Instructions to follow – In the material below, find the line with "Frame 641 of 1802" and the line with "Frame 1097 of 1802". Output exactly those two lines and all lines between them, leaving out pictures.

BEGIN Provided records

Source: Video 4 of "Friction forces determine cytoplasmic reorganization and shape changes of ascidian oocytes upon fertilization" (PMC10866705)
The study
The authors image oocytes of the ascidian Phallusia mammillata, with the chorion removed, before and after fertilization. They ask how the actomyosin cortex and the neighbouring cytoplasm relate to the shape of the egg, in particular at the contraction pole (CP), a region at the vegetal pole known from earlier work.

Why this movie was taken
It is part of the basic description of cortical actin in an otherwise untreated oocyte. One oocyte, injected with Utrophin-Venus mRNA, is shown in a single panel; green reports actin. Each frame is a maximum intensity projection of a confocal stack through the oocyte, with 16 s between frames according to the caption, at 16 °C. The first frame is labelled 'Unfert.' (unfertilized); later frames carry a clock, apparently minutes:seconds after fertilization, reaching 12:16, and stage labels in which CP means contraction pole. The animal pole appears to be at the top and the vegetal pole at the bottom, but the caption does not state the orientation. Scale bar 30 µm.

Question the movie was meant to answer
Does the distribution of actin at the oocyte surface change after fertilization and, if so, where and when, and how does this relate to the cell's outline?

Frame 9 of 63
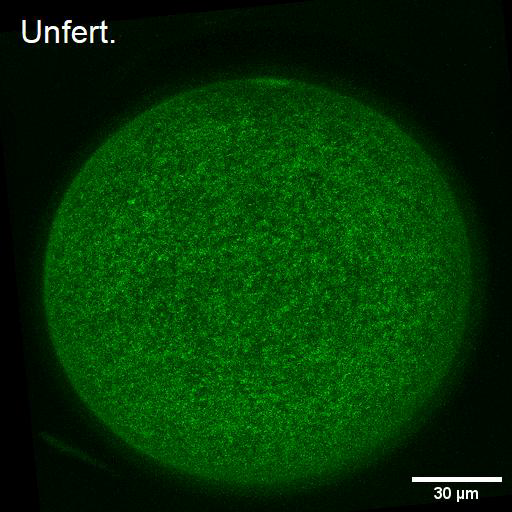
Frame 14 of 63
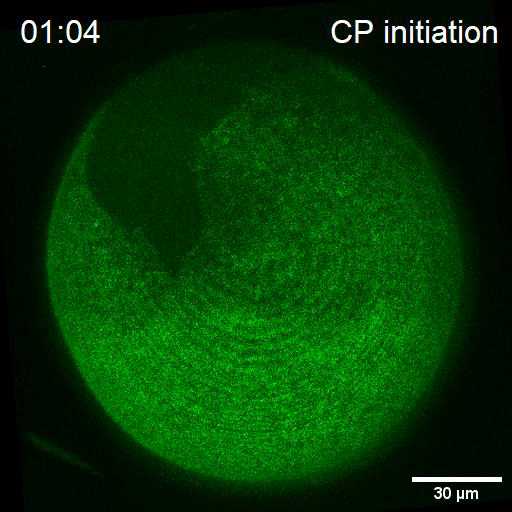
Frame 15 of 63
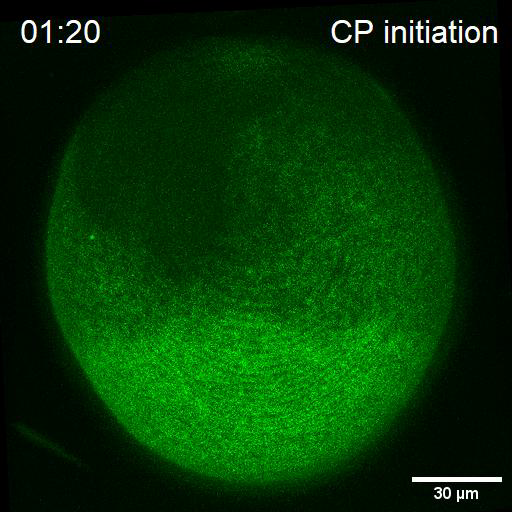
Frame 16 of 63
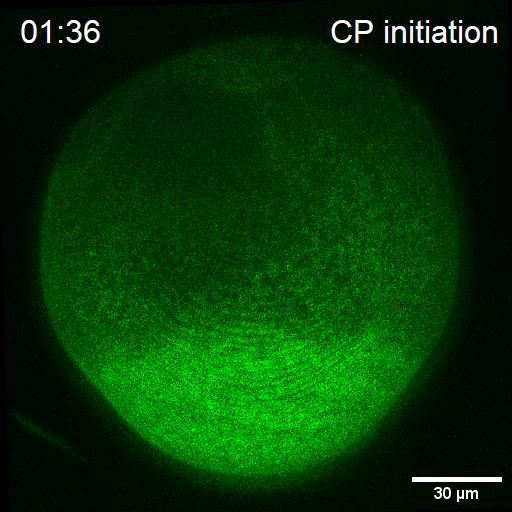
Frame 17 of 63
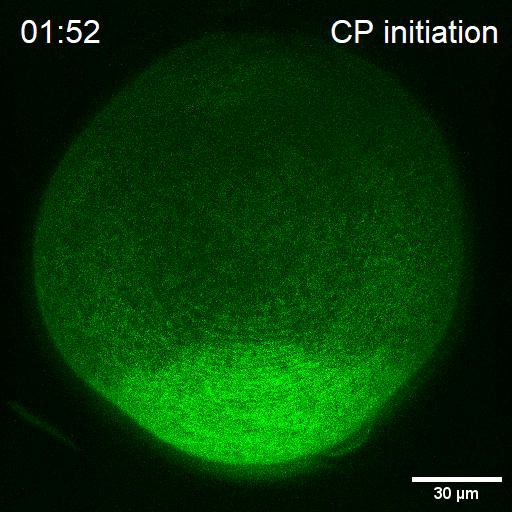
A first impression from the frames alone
The animal cortex opens abruptly like a tear after a slow local thinning. Seen: a faint actin-poor patch appears by 00:16 and deepens slowly to 00:48. Within one 16 s step it is a large, sharp-edged clearing with a pointed vegetal end (01:04), and its border is already diffuse at 01:20. Established: an actomyosin network under tension retracts when it is weakened locally, and another unfertilized oocyte of the study opened within 9 s of a laser cut. Inference: the first step of polarisation may be fracture of a pre-tensed sheet at a weak spot, possibly the sperm entry site. Smooth graded flow or simple disassembly would not easily give the crisp edge. It is one oocyte, and the opening itself falls between two frames.

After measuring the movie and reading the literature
Egg's actin skin tears open after fertilization
After fertilization the actin layer of a sea squirt egg opens suddenly at its animal pole and joins a slowly thinned spot, thought by the authors to be the sperm entry site; the paper already shows both and calls the opening a tear.

What is not shown comes first: no movie resolves the opening itself, no sperm or membrane is labelled, and cortex next to the hole could not be tracked through the decisive 16 s. Fracture and sperm cause are therefore inferences.

What is seen, in one oocyte: from 00:16 a round off-axis patch in the animal half loses actin, 85 to 57 grey levels by 00:48, while the mirror position stays near 90. At 00:48 a second gap is open at the animal pole, separated from the patch by a strip of cortex. One frame later the strip is gone and one clearing, 32% of the animal half, has a crisp left edge and a point where the patch had its vegetal end. So the reader saw a real event, but two depletions join. The right border is soft from the start and the left is still sharp at 01:20.

Does it repeat? An animal-half opening occurs in 3 of 3 other fertilized oocytes, gradually in Video 3, over 18 to 105 degrees in 48 s in Video 7, and as two small notched holes in the centrifuged oocyte of Video 9. The joining with a slow patch is 1 of 1 here and 0 of 1 in Video 9. The unfertilized ionomycin oocyte does not open in its first minutes. A laser cut does open unfertilized cortex.

Tension-driven opening is the best reading. In this oocyte the animal half loses 29% and the vegetal half gains 33% with a 2% change in total. Against it as a general argument, Video 9 gains 43% vegetally with an 11% animal loss and hardly any clearing, and this movie's own total rises 6% before it falls. A smooth flow instability remains a serious rival.

The slow thinning may be another process. Cortex around the patch moves outward only 0.3-0.5 um per step, while imposed movements of 0.7-2.5 um were recovered. But the mirror control varies by 0.4 um, and maximum projection is not mass, so local loss is only favoured.

The paper already has the result. Fig. 2a shows this oocyte, marks the patch as sperm entry and outlines the opening with its notch; Fig. 6a marks the Video 9 openings. The text calls the animal pole weaker, says the patch precedes deformation, calls the opening a tear and tests it by laser cutting. It places the opening at the animal pole, not the sperm patch, and the frames agree. Only the joining in one oocyte is left.

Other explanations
1. Local actin loss alone: likely for the slow patch (about 60%), unlikely for the abrupt opening (about 15%), since the vegetal half gains as the animal half loses in Video 4. Against dismissing it: signal is not conserved in Video 9.
2. Smooth viscous contractile instability without fracture (the paper's axisymmetric model): about 25% as the full account, overlapping with tension-driven opening. It gives vegetal flow; an off-axis sharp notch is not in an axisymmetric model. For it: Video 3 opens gradually (arc 9, 21, 45, 84 degrees), and the right border of the clearing here is soft.
3. Focus, stack or rotation artefact: about 3%. The clearing reaches the limb and central sections of 2 of 2 other oocytes show a gap.
4. Membrane lifting off the cortex (bleb-like): cannot be separated; outline bulges near the animal pole at 00:48; no membrane marker.
5. Patch unrelated to sperm entry: untested; no sperm label.

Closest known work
PMC10866705 (opened; source, nearest): same oocyte, opening, 'tear', sperm patch, laser cuts, tension. Left as new: only that the two depletions join in this one oocyte and that little outflow was measured while the patch formed.
PMC7848089 (opened at keyword passages): C. elegans review; sperm-derived centrosome starts symmetry breaking with local inhibition of contractility and flow. Same: local weakening, then flow. Differs: no passage on tearing found by the search words.
PMC3996625 (abstract only): reconstituted actin cortices break symmetry by myosin-driven flow; droplets, no fertilization.
PMC2738636 (abstract only): symmetry breaking of actin networks on beads; no cell.

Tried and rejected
Low-threshold egg segmentation included labels and halo; redone at a higher threshold. Darkest-spot tracking before fertilization finds only background texture. Straight-line edge fits were unstable on the right, angular fits still noisy; a global gradient measure showed no sharpening. Cortex tracking in the animal half failed at 00:48-01:04. A rim of raised actin around the patch was not sustained: 8.55, 9.04, 8.76, 8.13. Conserved total as a general argument was rejected after Video 9. Fig. 4a as an independent repeat was rejected because it looks like the same oocyte.

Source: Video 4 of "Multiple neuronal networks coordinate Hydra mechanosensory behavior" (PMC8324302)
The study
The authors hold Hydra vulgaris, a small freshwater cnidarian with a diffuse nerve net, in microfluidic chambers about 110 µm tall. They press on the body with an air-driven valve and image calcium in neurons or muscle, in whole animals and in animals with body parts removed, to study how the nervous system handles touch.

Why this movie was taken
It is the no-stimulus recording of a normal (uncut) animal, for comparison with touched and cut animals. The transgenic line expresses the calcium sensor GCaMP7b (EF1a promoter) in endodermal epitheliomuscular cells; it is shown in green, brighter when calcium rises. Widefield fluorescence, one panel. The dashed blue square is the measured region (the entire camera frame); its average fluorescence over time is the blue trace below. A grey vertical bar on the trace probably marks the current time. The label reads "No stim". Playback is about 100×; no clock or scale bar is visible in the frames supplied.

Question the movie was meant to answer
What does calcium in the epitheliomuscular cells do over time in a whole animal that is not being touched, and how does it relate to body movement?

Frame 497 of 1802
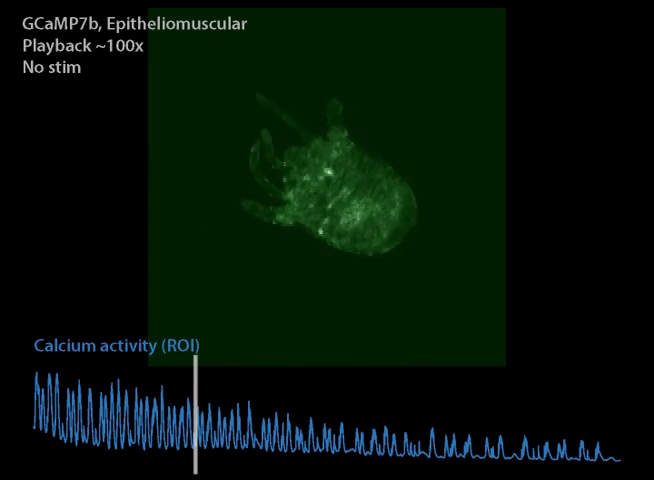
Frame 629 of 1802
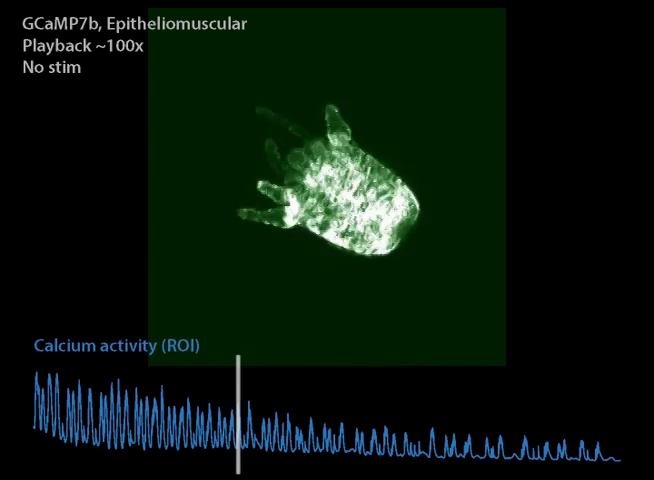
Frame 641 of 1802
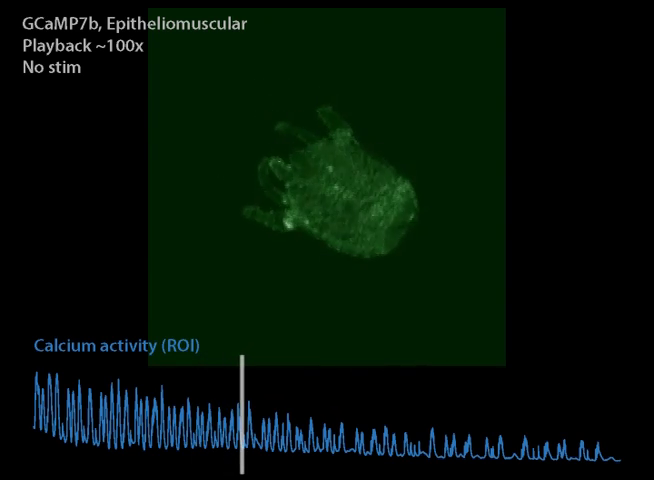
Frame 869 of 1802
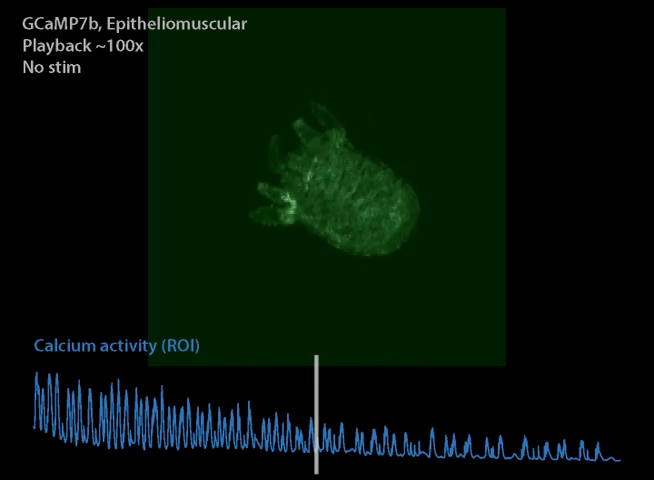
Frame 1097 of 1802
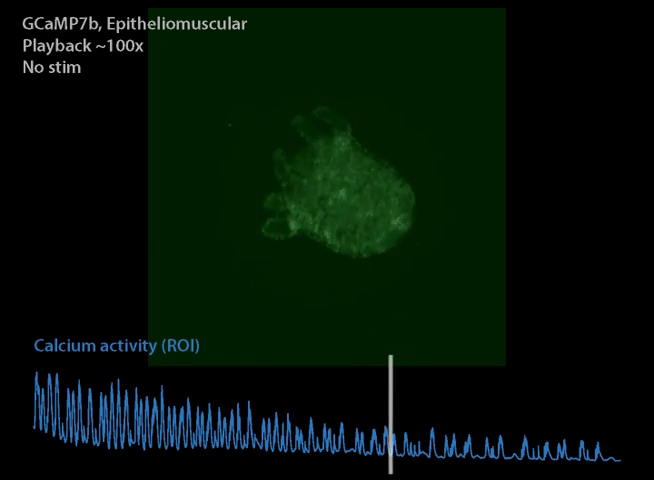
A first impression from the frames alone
Endodermal calcium rises on a slim, extended column before shortening, suggesting two phases within one pulse. Seen: a foot patch and then wide column glow appear while the column is slim and tentacles are long, and shortening follows a few frames later. At frame 206 the foot end is intense on a narrow column. Established: endodermal fibres narrow the tube and ectodermal fibres shorten it; other work ties contraction bursts to calcium in both layers. Inference: some pulses may begin as an endoderm-led squeeze or elongation programme that hands over to contraction, rather than co-activation of both layers. At roughly 3 s per frame the order is only coarsely resolved.

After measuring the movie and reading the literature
Foot calcium sometimes rises before Hydra shortens
In about 6 to 9 of 66 calcium peaks of one untouched Hydra, calcium in the inner muscle layer near the foot was already up while the body was still getting longer and thinner, and in most of these the body was shorter and wider one sample (about 13 s) later; a test for active squeezing failed, so the first seconds of an ordinary contraction burst are the likelier cause.

First, what failed. If the endoderm squeezed the column before shortening, the foot end should narrow more than it does by passive re-extension. In the main movie it did not: 1 of 17-18 foot-led rises fell in the extreme 2.5% of quiet narrowing at all four fixed thresholds (p about 0.36), and foot-led steps narrowed less than quiet steps. A brightness-normalised outline gave 2 of 19 (p = 0.08). In Video 5 the answer depended on the outline: significant for two, absent for three. Tests that would settle it, 16 Hz frames and ectodermal calcium, cannot be run here.

What is seen stands, for a minority. Of about 66 peaks, 17-18 showed a foot-led rise beforehand, and in 6-9 of these the body was still lengthening and thinning; in 5-7 of those the next sample was wider and shorter. Frames 885-897, 205, 569 and 1265 show it to the eye. Frame 105, named by the first reader, was already shortening. Video 5, another whole animal, gave 6-8 of 14-16, only 2-3 outside stimulation. The footless animal had no foot-led rise, and headless and bisected animals no clear slim phase, on few events.

The ordinary account fits. Hydra stretches out between bursts, so it is longest just before the next one. In the paper only 16.9% of unstimulated contractions, scored from neurons, are single pulses; the rest are trains with pulses about 2 s apart. Samples here are 13 s apart. One taken early in a train would show calcium up on a body that has yet to shorten, whichever layer fired first. The foot is the brightest region but not measurably the earliest. That shortening lags calcium mechanically is inference.

Two things resist: weak foot patches lasting two samples at 885-889 and 1385-1389 (two cases, seen by eye), and Fig 2 supp 3, where body length rises with calcium in pressed GCaMP animals but not the GFP animal. The authors attribute length changes there to the stimulus.

The paper states co-activation of both layers and, in the passages and figures opened, does not relate spontaneous shape to regional calcium. The nearest paper opened, Wang et al. 2020, describes the elongation-contraction cycle and leaves two-layer imaging to future work. Szymanski and Yuste 2019 is unchecked. What remains new is a count in two animals, with the two-phase mechanism untested and its one prediction unmet in this movie.

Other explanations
1. Endoderm-led squeeze before shortening: ~12%. Needs narrowing beyond passive thinning; this came out against it. Foot-led steps in the extreme 2.5% of flat steps: Video 4, 1 of 17-18 at all four fixed thresholds (p = 0.35-0.37), 2 of 19 normalised (p = 0.08). Video 5, 6 of 16 normalised (p = 2e-6) and 4 of 16 at the lowest fixed threshold (p = 6e-4), but 1 of 14-15 at the other three (p = 0.30-0.32). The normalised outline itself shrinks as the body brightens, so it is the less trustworthy. For it: 569 and 1265 by eye, and the evoked lengthening in Fig 2 supp 3.
2. Separate weak endodermal event during elongation, unconnected with the burst: ~7%. For: patches at 557-561 some 25-50 s before a peak. Against: 74% (Video 4) and 88% (Video 5) of foot-led rises are followed by >5 px shortening in one step.
3. Optical, display or segmentation artefact: ~3%. For: saturation, brightness-dependent outline. Against: several-fold rises; GFP control shows little change.

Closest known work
PMC7452734 (Wang et al., eNeuro 2020; passages opened). Same: spontaneous elongation-contraction cycle, width at the end of elongation, calcium imaging of endodermal and ectodermal muscle in Hydra, layers with distinct functions that can become co-active in sustained contractions (citing Szymanski and Yuste 2019). Different: no foot-weighted endodermal rise on a still-slimming body in the passages read; two-colour imaging of both layers is named as future work.
PMC8324302 (source, opened): co-activation stated; evoked length rise plotted.
Left as new: only the count of foot-weighted calcium rises while the body is still slimming (6-9 of 66 peaks, one animal; similar in a second). Szymanski and Yuste 2019 did not come up in the search and is unchecked; it may already show this. PMC8144215 and PMC11452936 seen as search entries only.

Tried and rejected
Against the squeeze: average narrowing at calcium onset is less than in quiet steps (all thresholds in Video 4 and in Video 5); regression ties foot-calcium rise to widening and shortening; excess-narrowing tail test fails in Video 4 and in Video 5 depends on outline; foot-led steps do not reach a new width minimum more often than flat steps in Video 4 (10 of 19 against 59%; 8 of 18 against 62% fixed) and barely in Video 5 (9 of 16 against 43%).
Against foot-first timing: no lead in fraction of rise.
In its favour: foot-led p = 0.046 for width step against flat steps, but in the direction of less narrowing.
Early outline with fractional widths discarded, biased by tentacle bases; a check returned nothing; unkept frames cannot be viewed. Stimulation cannot be ruled out for most Video 5 cases.

END Provided records

Answer for the task –
Frame 641 of 1802
Frame 869 of 1802
Frame 1097 of 1802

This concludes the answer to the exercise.